Monday, May 6, 2019: 2:30 PM
Redwood 5 (Nugget Casino Resort)
Dr. John Bakuckas , FAA William J Hughes Technical Center, Atlantic City Int Airport, NJ
Mr. Kevin Stonaker , FAA William J Hughes Technical Center, Atlantic City Int Airport, NJ
Mr. David Stanley , FAA William J Hughes Technical Center, Atlantic City Int Airport, NJ
Mr. Michael Kulak , Embraer, Sao Jose dos Campos, Brazil
Mr. Marcelo Bertoni , Embraer, São José dos Campos, Brazil
Dr. Carlos chaves , Embraer, Sao Jose dos Campos, Brazil
During the past decade, the aerospace industry has made significant advances in the development of emerging metallic structures technologies (EMST) aimed at being competitive with composite materials in performance while reducing manufacturing cost. The aluminum industry in particular has invested heavily in the development of new alloys and product forms, improved structural concepts, and more-efficient production and fabrication processes.

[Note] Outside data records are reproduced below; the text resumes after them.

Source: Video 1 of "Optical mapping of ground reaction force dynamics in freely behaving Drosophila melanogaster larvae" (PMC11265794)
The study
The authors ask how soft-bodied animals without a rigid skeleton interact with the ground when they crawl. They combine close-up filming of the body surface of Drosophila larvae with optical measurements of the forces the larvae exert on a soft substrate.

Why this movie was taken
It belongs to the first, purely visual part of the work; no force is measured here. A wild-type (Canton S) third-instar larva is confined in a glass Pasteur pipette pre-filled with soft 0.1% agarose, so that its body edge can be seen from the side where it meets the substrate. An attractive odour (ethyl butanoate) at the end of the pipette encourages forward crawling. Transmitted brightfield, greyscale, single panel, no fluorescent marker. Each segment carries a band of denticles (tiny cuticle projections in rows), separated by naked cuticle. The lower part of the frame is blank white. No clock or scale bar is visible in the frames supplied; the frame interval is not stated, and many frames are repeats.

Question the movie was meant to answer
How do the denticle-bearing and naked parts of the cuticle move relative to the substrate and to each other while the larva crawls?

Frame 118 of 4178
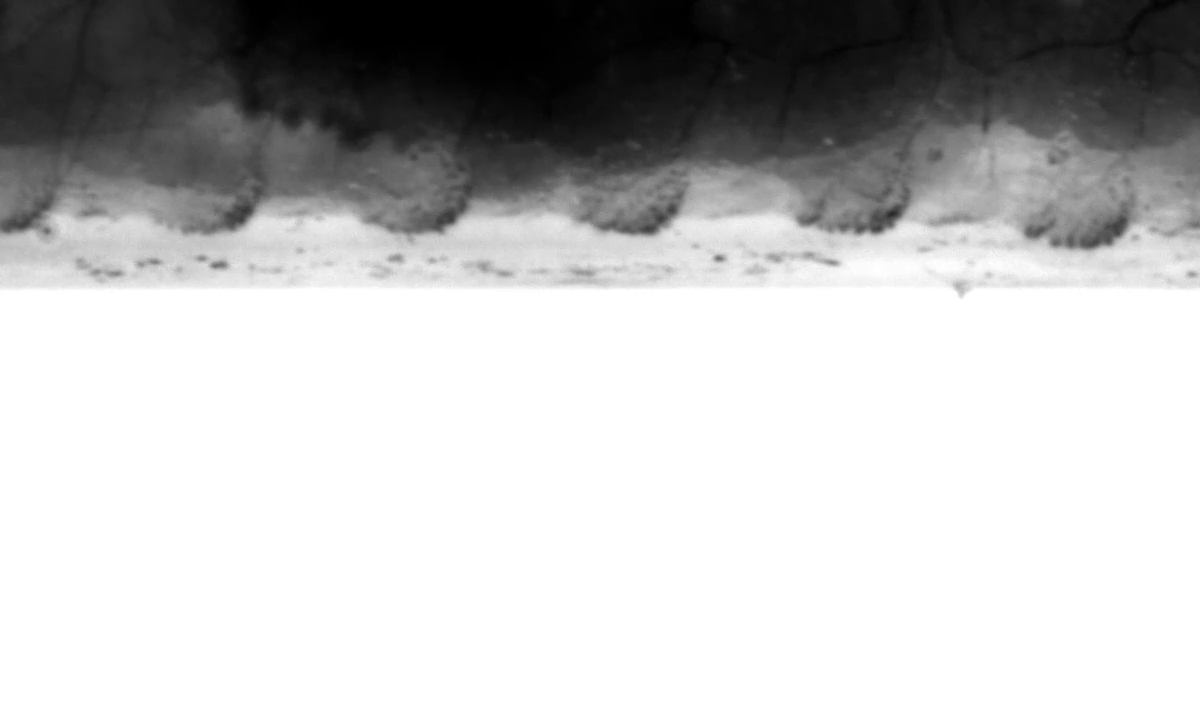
A third-instar larva crawls on a hydrostatic skeleton: body-wall muscles pull on a soft cuticle wrapped around pressurised haemolymph, with no rigid levers. In forward crawling, motor circuits in the ventral nerve cord are known to drive a contraction wave from tail to head, and each segment in turn shortens, lifts, advances and is set down. Every segment is therefore alternately an anchor and a moving part. The denticles, cuticle projections secreted by epidermal cells, are thought to supply grip, while the naked cuticle between bands can fold and stretch. The movie asks how these two surfaces move against the agarose and each other.

Six denticle bands are in view, each bulging toward the substrate as a rounded, toothed pad, with naked cuticle set back between them. Their spacing is nearly even, so no segment is strongly shortened and no wave is obviously passing through this stretch; the larva is probably between waves, though one frame cannot show whether it is still. The pads reach similar depths, one at the end of the row slightly deeper, consistent with most being planted. Inside, dark branching threads are probably tracheae, and the opaque mass probably gut. Head direction cannot yet be read.

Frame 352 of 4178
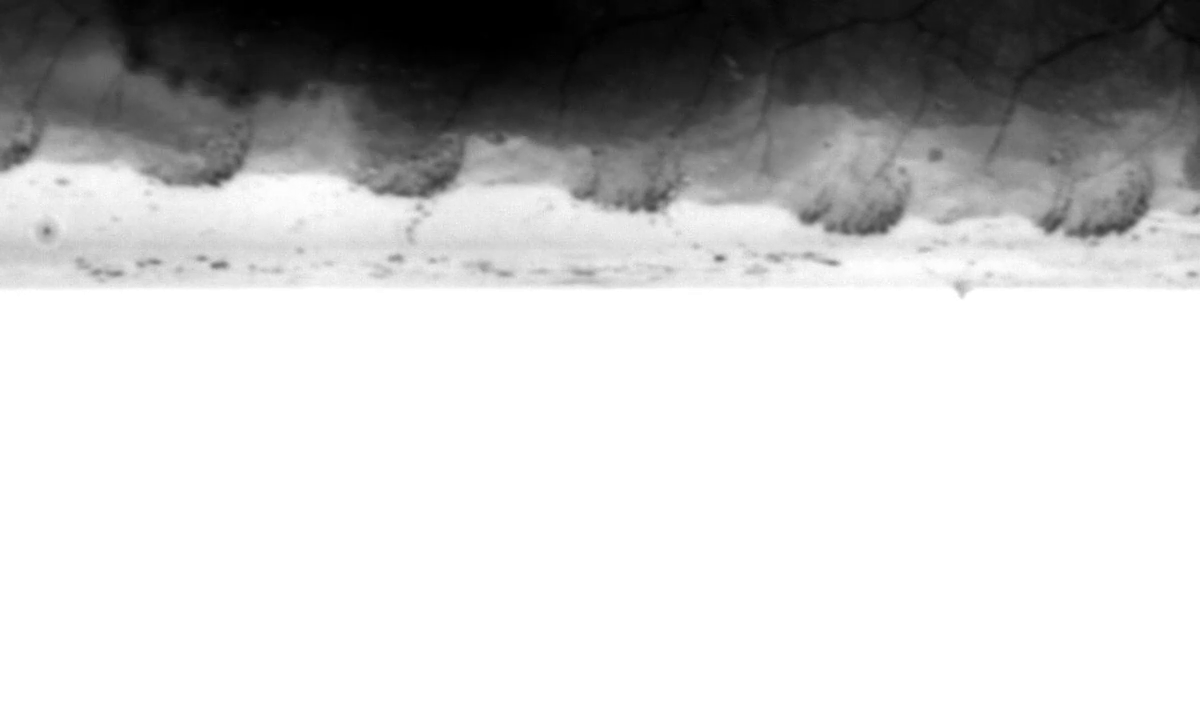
The larva has sent a contraction wave along this stretch, and the head end can now be inferred. After a quiet start, the whole row of denticle bands slid tailward together by about half a segment, at nearly even spacing, while the bands farther back rose. Only then did segments at one end crowd together, and the lifted, crowded zone swept toward the lobed end of the gut mass. If this is forward crawling, that end faces the head.

The early slide shows that planted bands are not fixed anchors. No segment in view had shortened when it began, so its cause probably lies out of view, in head segments extending or tail segments contracting. Just ahead of the crest, naked cuticle arched away from the agarose between pads that still hung low. At the crest the relief reversed: the pads were tucked into clefts and naked cuticle bulged between them, as expected if longitudinal muscles shorten the segment and the cuticle buckles.

Behind the crest the pads unfolded and came down. Spacing is even again, and each band has advanced by about one full segment, slide included. The headward bands remain raised, so re-extension precedes full lowering there. The gut's lobed front lagged: it stayed almost in place as the wall stepped past, then glided headward inside the planted segments.

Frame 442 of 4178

The introduction of a new material or structural concept in the aerospace industry can be quite challenging. A significant amount of test data at the coupon, substructure, and structural level is needed to fully vet and properly assess a new technology and to understand potential certification and continued airworthiness issues. Large-scale testing provides data that capture more of the effects of the manufacturing and assembly process and provide a pathway to an increased technology readiness level. In recognizing these challenges, the FAA, Arconic, and Embraer have collaborated in an effort to evaluate several EMST through full-scale testing and analysis. The goal is to demonstrate the potential for fuselage concepts using EMST to improve durability and damage tolerance compared with the current baseline aluminum fuselage. Several EMST are being considered, including single piece frames, friction stir welded longitudinal skin joints, new metallic alloys (aluminum and aluminum-lithium), bonded stringers, and hybrid construction. In total, seven panels with various EMST are planned to be tested using the FAA’s Full-Scale Aircraft Structural Test Evaluation and Research fixture, which is designed for structural testing of fuselage panels and is capable of simulating aircraft service load conditions through synchronous application of mechanical and environmental loading conditions.

This paper/presentation will provide the AeroMat community an overview and update of this multi-year collaborative program, including test and analysis results of the first two panels and plans for future work.